Generally, RPO is ideal for jobs that are definable, repeatable, and abundant. These providers are set up to have readily available candidates and to be able to produce them quickly. Regardless of the arrangement, service firms are expected to reduce recruiting costs and increase efficiencies, or at least maintain cost and service neutrality. They also enhance the quality of the candidates delivered to hiring managers and are expected to demonstrate the effectiveness of their sourcing methods.
The current economic climate has led many large companies to reorganize their workforce. For companies who contract with RPO firms, the nature of the relationship and expectations may shift more to include filling out-of-scope positions. When there is a large and complex RPO deal, beware of situations where there are divergent types of positions thrown in the mix.
For example, a large insurance company may need to fill hundreds of administrative and customer service positions. At the same time, it may have a few actuary positions open. To save cost, these positions are included in the RPO contract. This creates a potential dilemma for the RPO firm if it is unable to fill these few specialized positions.
“It is entirely possible for an RPO provider to perform in an excellent manner on 99 percent of the positions. At the same time, if it does not perform well on one percent of the out-of-scope positions, the entire working relationship could be at risk,” stated Patrick Beharelle, COO of Seaton Corp, whose subsidiary PeopleScout is a provider of RPO in the domestic market.
One option is for the RPO firm to subcontract to a recruitment agency and build that cost into the pricing structure of their contract with the buyer. This arrangement allows the RPO firm to retain full responsibility for the recruitment function, and the company benefits by putting the risk on the provider. If you are a provider, you want to be sensible about what positions you agree to take on. As a buyer, you want to be shrewd about what positions you include in the contract. If there are difficult positions, a buyer wants insurance that positions will be filled.
This may require the RPO provider to use a third-party agency to fill the positions. For the buyer wanting to remove the recruitment agency position, this is very advantageous. Rather than pay a $25,000 fee, it might pay just $1,000 under the terms of the RPO contract. The buyer is motivated to move as many positions as possible to the RPO firm, which may be required to pay a search firm if it fails to present any qualified candidates within 30 days of the requisition. Therefore, the RPO firm may need to build that cost into its pricing.
If this type of subcontracting is only required on an infrequent basis, it is still cost-effective for both parties. However, if the frequency of these situations increases dramatically, it could disrupt the providers’ original financial model. At the same time, if the buyer continues to require the provider to recruit for more specialized positions outside the scope of the RPO contract, it could potentially undermine the original concept of the RPO.

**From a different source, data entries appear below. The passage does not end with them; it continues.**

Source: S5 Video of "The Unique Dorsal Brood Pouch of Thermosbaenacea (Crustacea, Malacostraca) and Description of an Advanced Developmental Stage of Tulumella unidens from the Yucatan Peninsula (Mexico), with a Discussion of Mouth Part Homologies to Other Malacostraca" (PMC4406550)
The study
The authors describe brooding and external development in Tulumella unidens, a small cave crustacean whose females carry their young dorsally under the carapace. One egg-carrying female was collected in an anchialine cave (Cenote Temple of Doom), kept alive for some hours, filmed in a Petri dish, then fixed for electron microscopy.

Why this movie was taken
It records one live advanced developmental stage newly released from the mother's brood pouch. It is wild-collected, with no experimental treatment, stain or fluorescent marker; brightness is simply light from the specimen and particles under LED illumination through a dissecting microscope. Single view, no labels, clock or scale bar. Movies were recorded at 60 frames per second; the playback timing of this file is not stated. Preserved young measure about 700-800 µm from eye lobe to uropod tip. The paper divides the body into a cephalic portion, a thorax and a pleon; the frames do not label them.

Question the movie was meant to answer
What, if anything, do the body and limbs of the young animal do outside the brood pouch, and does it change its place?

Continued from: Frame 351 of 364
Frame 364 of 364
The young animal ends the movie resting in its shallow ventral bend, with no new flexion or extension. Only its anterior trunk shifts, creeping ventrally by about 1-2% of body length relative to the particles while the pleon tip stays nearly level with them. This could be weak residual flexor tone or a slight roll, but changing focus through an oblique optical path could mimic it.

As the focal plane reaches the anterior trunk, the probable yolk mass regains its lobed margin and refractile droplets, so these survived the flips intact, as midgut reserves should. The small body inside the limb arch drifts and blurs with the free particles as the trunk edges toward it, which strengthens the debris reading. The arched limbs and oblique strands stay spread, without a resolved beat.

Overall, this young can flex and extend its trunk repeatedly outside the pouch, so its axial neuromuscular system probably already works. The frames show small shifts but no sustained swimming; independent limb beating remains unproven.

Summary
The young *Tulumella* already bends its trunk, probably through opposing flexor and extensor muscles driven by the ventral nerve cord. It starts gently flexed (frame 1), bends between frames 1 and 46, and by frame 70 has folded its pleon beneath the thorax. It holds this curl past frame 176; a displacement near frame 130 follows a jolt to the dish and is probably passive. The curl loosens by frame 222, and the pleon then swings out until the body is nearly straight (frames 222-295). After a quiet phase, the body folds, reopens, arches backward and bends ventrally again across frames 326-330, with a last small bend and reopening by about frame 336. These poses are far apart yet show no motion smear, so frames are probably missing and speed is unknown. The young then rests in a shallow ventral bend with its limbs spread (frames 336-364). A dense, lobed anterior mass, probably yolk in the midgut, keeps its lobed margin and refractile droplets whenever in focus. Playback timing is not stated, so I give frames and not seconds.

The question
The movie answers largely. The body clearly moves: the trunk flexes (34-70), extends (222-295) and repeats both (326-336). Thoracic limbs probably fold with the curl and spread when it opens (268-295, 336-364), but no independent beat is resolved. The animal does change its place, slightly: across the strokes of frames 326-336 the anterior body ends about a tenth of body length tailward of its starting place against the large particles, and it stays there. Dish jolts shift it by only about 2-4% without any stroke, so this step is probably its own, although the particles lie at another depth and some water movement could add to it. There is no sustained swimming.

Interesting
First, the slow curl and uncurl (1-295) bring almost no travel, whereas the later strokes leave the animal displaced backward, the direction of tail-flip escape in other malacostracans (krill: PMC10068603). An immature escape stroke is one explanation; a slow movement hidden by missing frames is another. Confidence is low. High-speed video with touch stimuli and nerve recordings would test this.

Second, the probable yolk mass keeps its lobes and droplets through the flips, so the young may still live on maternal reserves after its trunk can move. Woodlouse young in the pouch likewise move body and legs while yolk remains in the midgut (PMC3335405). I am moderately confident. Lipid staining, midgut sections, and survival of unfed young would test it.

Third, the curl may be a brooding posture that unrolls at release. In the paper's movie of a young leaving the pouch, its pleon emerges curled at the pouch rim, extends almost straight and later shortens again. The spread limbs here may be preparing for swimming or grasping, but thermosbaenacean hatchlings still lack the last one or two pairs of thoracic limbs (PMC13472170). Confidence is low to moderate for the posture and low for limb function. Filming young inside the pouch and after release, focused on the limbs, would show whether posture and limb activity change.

One alternative solution is for the RPO firm to maintain a streamlined contract and recommend that the company go with an in-house model or work with a search firm for the more specialized positions. The RPO provider may still provide technology and process for the internal recruitment team, but not end-to-end recruiting.

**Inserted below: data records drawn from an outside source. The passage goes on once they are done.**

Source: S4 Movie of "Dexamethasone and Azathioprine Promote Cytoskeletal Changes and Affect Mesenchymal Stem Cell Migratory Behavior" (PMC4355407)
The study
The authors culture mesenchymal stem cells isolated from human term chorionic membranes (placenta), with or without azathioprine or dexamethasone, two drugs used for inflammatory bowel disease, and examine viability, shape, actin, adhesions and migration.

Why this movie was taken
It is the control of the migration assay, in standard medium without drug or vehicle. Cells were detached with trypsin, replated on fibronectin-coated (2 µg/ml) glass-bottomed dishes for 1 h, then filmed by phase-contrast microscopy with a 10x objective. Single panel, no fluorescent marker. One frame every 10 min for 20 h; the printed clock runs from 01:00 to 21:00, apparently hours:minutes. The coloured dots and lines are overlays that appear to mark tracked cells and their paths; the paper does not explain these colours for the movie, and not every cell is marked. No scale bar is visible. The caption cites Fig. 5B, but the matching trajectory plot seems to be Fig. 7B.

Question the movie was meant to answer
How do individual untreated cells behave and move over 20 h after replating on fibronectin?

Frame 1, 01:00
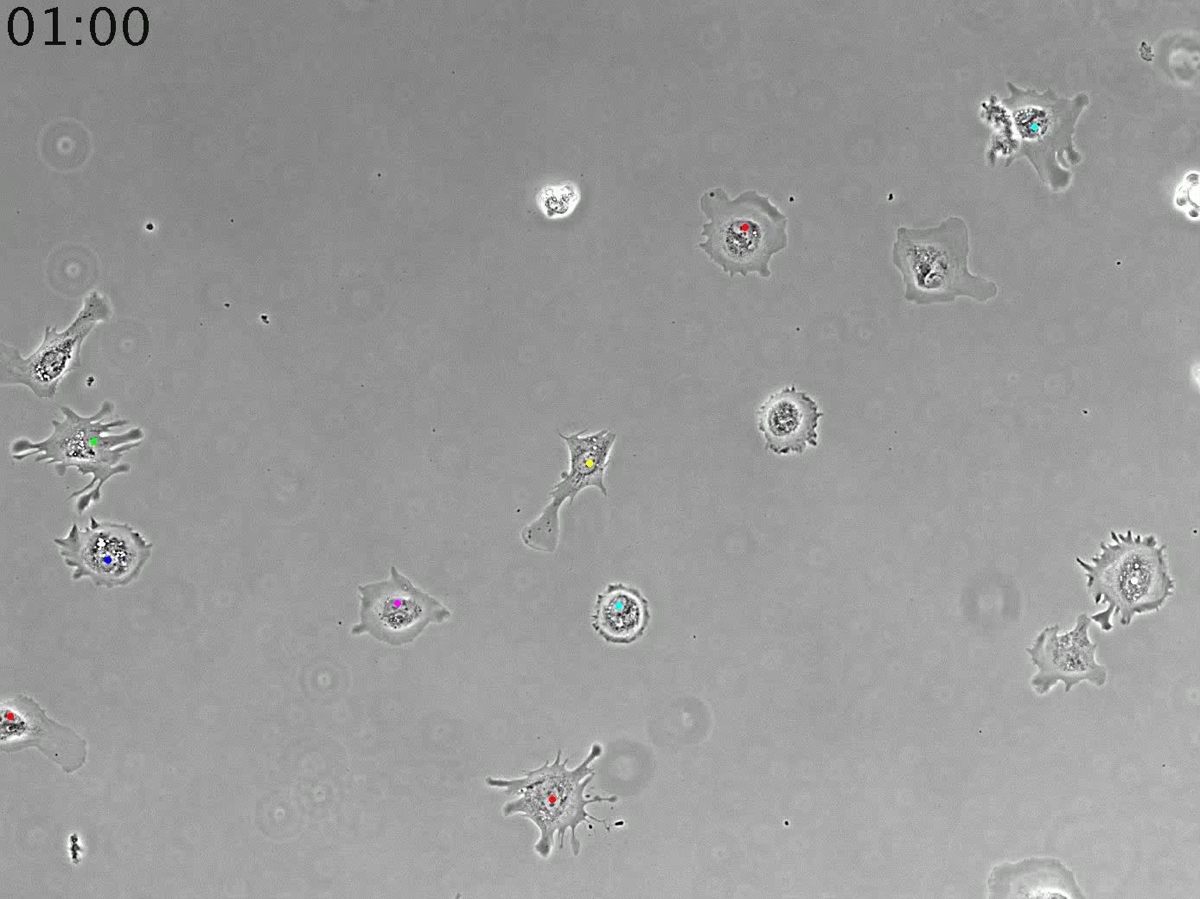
These are mesenchymal stem cells from the human chorionic membrane, adherent fibroblast-like cells that trypsin has released from their dish and that must now rebuild their grip on a new surface. In such cells, integrins are known to bind fibronectin and couple it to actin: polymerizing actin pushes the edge outward as thin lamellipodia or spikes, new adhesions anchor it, and myosin II contraction pulls the body along and frees the rear. A cell migrates once one side dominates. The movie asks how untreated cells spread, polarize and move over 20 h, as a baseline for the drugs.

About an hour after replating, the cells are attached but at different stages of spreading. Some are still nearly round with a short spiky rim, others have laid a thin, flat lamella around a thick granular center, and several extend many arms, some bulb-tipped, in competing directions. A few are already asymmetric, with one broad extension that could become a leading edge, though a still frame cannot show direction. The compact, phase-bright cells are probably poorly attached or dying. Most cells sit far apart, so early behavior should mainly reflect each cell's own adhesion and cytoskeleton. Why they differ is unclear; uneven recovery from trypsin or varied attachment times are possible.

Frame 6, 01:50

In a market where there are fewer new outsourced recruitment opportunities and where firms are focused more on taking incumbents away from each other, the RPO provider may be inclined to commit to recruiting more specialized positions. However, RPO can only succeed in the context of a well-defined strategy. The buyer and provider must agree on realistic parameters in terms of positions included in the contract and must continue to monitor progress to assure desired results on both ends.